INPUT DATA:
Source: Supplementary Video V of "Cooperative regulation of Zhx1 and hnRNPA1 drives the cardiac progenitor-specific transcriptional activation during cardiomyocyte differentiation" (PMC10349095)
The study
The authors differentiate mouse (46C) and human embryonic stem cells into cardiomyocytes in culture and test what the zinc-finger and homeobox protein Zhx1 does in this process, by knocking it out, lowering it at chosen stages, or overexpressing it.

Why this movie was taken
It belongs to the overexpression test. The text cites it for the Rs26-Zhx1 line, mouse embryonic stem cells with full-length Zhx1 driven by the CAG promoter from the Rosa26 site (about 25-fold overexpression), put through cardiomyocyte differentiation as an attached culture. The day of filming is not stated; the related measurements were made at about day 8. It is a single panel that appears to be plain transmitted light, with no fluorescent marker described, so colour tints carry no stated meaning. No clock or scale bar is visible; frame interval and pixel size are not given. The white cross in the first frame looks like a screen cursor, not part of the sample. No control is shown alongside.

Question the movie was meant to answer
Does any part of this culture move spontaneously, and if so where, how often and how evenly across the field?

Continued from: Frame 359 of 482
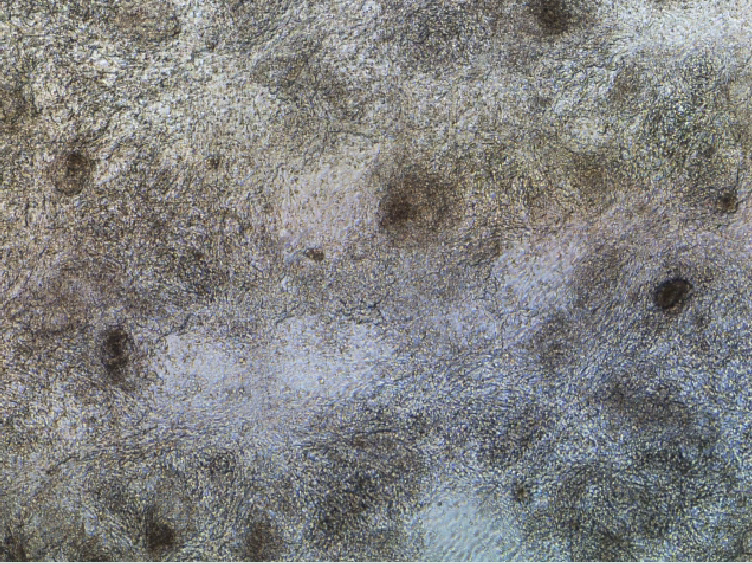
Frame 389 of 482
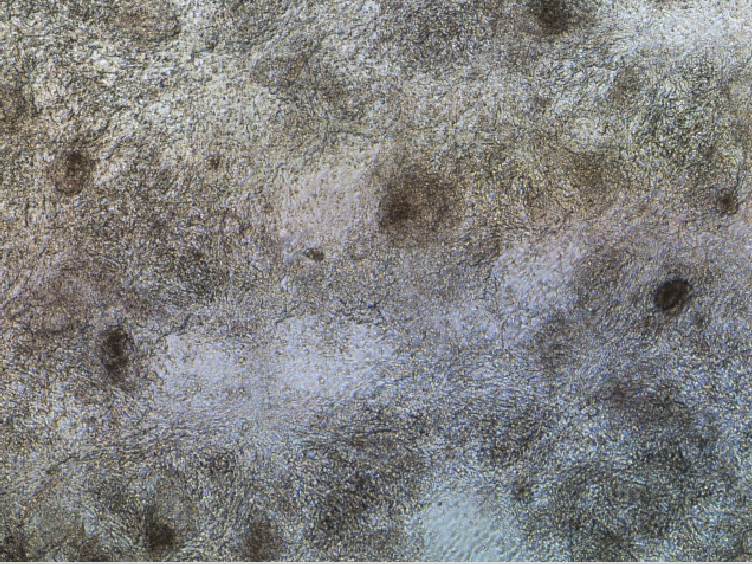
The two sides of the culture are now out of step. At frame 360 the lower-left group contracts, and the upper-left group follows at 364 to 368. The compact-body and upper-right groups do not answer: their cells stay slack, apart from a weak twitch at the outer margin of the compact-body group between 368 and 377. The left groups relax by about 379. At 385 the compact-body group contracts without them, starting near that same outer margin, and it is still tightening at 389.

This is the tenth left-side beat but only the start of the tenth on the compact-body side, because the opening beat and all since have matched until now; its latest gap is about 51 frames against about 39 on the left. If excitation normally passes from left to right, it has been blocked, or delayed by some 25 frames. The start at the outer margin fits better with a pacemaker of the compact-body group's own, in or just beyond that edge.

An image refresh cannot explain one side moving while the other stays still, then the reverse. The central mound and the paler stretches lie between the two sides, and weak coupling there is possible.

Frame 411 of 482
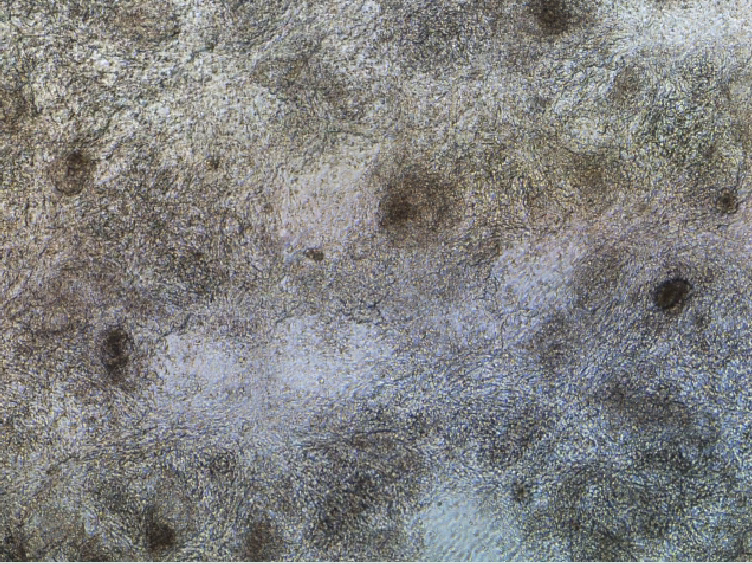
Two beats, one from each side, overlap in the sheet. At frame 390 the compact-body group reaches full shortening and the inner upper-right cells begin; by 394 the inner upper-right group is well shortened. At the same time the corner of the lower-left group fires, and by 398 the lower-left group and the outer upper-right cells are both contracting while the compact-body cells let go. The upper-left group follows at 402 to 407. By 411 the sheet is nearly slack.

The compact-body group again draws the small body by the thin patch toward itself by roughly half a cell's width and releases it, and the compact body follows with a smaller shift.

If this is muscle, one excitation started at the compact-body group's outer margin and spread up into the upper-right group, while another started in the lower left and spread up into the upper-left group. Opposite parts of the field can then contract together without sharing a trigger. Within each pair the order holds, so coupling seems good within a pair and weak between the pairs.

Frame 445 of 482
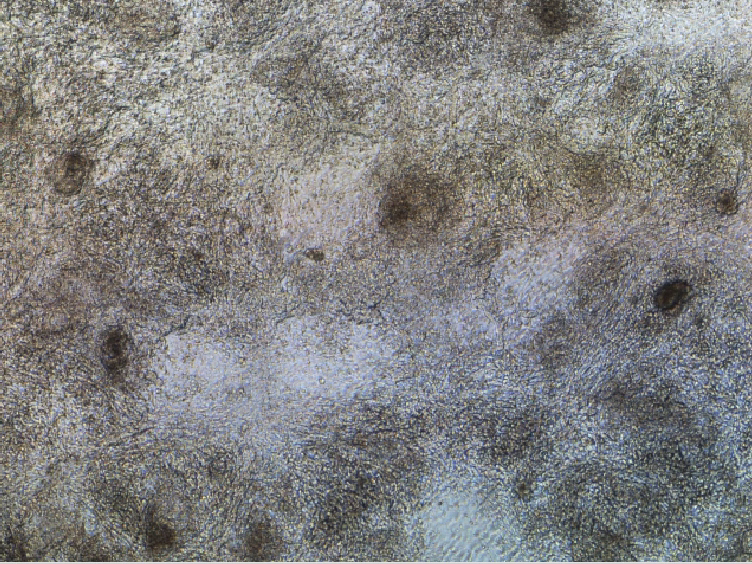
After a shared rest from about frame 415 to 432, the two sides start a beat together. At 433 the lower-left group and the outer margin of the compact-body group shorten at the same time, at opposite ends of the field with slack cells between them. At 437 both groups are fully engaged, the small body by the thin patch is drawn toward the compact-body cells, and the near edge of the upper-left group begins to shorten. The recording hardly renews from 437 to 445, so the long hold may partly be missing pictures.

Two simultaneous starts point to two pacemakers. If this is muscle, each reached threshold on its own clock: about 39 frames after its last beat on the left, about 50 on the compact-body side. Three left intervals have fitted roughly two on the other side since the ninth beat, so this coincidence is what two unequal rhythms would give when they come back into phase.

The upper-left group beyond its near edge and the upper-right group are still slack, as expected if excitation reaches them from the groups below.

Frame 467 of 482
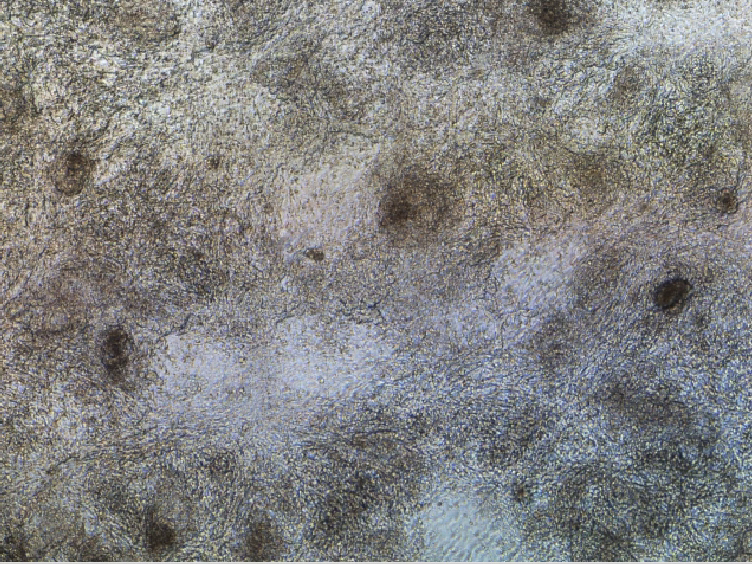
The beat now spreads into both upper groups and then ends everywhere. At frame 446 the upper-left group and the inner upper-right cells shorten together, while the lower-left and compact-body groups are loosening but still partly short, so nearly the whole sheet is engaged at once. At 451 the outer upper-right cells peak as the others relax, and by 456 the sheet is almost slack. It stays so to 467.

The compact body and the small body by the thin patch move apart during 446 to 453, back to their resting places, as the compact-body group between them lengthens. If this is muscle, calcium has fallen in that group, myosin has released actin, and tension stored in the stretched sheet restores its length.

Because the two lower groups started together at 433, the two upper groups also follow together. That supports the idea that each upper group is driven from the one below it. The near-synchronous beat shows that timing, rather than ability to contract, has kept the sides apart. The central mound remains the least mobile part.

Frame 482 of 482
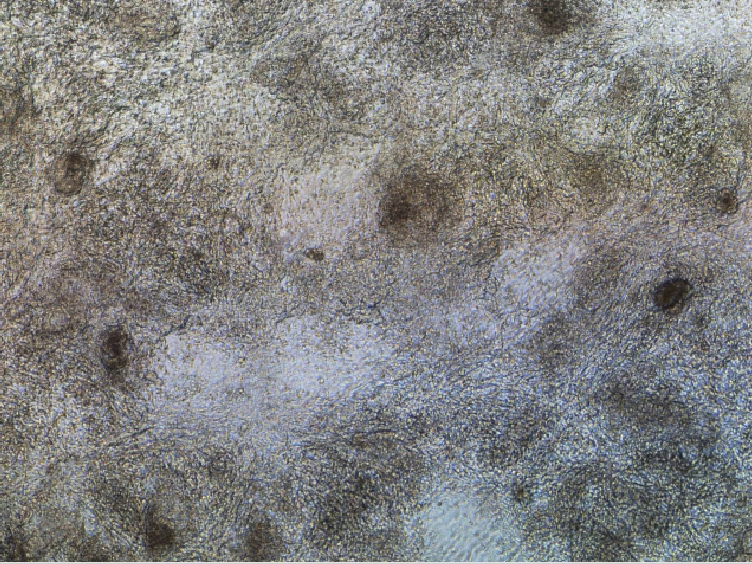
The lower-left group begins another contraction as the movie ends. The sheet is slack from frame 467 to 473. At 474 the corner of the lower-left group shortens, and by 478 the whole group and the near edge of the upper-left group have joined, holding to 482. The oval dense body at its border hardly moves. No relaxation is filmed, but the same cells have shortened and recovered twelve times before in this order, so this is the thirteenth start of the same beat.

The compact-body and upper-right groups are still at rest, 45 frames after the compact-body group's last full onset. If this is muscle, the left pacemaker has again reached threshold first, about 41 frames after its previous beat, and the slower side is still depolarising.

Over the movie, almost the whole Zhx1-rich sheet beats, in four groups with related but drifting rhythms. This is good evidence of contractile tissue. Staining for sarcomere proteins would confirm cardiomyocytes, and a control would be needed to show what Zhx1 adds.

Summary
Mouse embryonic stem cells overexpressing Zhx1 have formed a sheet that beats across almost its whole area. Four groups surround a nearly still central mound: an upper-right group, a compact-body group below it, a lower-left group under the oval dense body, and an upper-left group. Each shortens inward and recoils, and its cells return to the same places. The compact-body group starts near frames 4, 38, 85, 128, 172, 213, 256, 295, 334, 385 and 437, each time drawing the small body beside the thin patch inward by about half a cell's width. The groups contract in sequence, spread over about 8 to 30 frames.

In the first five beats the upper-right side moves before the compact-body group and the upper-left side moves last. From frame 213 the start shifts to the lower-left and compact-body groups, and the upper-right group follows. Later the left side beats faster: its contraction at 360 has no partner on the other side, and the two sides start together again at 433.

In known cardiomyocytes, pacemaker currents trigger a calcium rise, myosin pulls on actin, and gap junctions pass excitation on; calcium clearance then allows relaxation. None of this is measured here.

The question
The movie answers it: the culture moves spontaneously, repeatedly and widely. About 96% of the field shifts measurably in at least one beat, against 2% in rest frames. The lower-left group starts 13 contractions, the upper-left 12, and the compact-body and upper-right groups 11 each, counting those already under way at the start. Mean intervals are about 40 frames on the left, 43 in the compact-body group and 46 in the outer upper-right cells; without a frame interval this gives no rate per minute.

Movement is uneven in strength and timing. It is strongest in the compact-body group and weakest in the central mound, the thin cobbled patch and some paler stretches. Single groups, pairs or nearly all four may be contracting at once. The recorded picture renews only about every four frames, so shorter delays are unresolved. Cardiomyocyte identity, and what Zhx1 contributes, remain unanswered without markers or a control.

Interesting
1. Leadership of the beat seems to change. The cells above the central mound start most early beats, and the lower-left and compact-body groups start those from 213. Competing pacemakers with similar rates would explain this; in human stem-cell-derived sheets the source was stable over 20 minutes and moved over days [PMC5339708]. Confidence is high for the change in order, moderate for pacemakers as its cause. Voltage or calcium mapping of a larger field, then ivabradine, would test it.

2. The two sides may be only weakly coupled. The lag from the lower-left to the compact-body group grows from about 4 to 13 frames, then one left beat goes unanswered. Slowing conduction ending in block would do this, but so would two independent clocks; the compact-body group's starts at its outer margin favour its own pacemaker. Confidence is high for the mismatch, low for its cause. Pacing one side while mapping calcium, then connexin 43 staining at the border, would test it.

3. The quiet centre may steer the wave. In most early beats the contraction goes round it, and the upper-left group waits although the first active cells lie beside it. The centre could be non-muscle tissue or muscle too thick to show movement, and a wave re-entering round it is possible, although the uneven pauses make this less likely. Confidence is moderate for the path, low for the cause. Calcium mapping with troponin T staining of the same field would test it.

...

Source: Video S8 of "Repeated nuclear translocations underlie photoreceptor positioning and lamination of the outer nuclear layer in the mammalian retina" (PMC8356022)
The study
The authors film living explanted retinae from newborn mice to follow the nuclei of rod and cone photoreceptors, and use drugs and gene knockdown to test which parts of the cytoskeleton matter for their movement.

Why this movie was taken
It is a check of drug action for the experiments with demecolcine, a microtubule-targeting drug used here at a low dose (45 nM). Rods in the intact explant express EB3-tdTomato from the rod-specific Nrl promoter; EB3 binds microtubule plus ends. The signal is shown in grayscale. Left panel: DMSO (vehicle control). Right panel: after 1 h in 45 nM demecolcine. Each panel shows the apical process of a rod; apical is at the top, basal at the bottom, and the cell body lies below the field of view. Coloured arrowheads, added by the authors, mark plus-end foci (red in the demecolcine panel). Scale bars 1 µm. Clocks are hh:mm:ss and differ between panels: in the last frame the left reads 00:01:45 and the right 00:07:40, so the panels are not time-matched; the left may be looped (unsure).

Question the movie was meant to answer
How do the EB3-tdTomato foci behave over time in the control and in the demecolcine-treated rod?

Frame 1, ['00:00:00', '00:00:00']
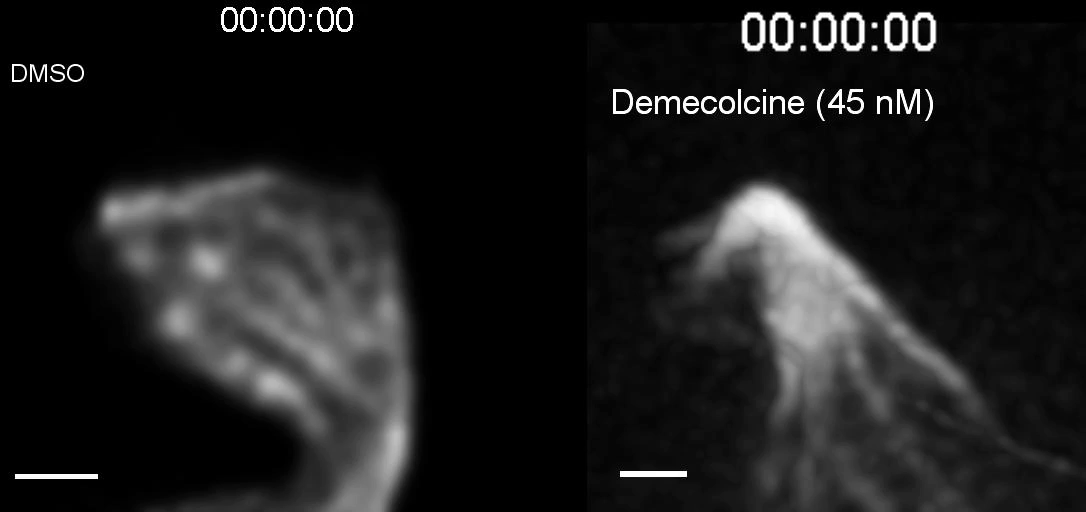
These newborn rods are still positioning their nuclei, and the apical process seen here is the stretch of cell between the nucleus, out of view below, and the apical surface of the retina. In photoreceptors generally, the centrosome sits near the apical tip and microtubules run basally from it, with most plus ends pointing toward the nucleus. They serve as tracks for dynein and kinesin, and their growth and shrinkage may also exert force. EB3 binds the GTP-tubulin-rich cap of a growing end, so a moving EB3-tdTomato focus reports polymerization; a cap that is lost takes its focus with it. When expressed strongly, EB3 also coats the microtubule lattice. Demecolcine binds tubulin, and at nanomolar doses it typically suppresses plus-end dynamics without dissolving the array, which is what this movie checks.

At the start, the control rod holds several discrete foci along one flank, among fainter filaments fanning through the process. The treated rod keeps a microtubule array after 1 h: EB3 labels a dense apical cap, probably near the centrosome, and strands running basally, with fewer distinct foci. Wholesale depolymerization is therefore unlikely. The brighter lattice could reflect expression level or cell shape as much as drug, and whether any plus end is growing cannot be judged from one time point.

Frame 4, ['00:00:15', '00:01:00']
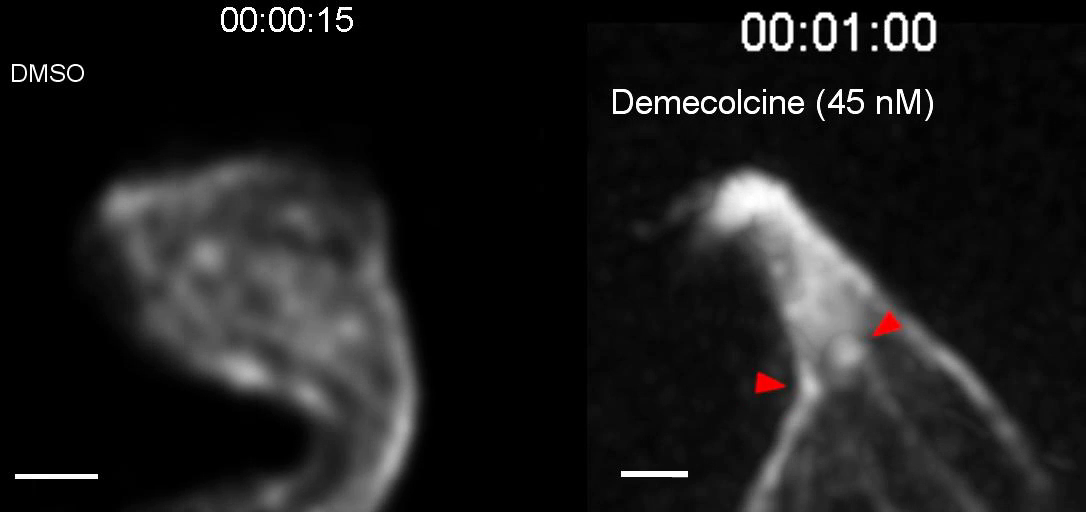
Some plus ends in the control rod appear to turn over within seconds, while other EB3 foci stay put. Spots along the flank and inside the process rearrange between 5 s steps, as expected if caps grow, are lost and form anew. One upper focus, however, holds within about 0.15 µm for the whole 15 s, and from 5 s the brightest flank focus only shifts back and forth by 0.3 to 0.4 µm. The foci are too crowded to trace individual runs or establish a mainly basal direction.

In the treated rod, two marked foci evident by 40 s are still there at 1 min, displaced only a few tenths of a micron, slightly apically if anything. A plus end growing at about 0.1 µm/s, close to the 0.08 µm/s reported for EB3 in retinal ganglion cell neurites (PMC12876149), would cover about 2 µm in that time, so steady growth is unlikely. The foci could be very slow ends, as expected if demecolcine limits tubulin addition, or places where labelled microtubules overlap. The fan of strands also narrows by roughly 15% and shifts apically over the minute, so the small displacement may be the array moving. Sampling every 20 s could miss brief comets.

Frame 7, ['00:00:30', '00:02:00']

==

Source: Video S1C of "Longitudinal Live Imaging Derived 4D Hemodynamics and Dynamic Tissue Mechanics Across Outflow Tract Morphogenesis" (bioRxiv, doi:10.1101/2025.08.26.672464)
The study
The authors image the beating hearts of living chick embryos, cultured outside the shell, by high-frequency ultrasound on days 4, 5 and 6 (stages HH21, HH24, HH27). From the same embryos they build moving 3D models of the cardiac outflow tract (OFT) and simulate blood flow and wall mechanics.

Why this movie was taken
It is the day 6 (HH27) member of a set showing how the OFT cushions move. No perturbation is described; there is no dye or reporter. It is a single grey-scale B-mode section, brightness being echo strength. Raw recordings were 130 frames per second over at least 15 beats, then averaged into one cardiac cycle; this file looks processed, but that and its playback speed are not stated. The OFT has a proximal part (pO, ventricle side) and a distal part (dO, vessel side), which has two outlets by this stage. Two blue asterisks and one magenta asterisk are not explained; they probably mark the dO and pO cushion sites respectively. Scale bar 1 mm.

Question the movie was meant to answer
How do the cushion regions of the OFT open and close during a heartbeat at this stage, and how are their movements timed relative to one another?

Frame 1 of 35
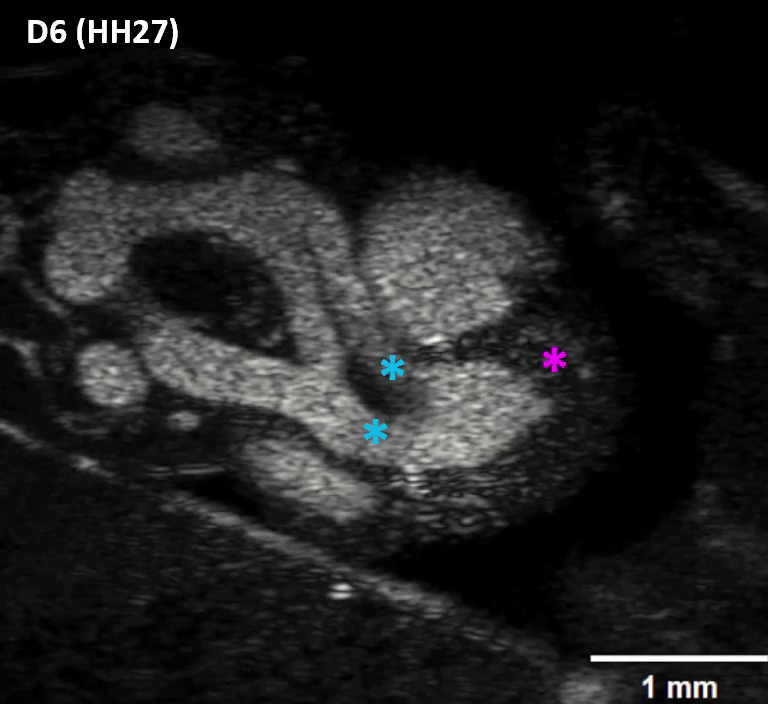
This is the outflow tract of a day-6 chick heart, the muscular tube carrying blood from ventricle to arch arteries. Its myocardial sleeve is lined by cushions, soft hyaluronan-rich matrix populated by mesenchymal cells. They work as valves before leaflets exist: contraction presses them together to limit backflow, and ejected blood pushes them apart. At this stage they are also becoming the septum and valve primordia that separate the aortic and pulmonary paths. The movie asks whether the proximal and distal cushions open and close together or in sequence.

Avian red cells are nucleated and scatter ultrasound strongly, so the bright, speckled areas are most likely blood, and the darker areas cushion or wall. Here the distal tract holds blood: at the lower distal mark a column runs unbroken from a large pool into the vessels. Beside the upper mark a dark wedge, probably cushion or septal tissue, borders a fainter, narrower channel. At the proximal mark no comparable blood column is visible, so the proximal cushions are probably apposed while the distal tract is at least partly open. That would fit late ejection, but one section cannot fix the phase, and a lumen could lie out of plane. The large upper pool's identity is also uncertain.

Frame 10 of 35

TASK TO CARRY OUT: Among these entries, how many lines include the string "Video"? Reply with the number by itself.

RESPONSE BELOW: 3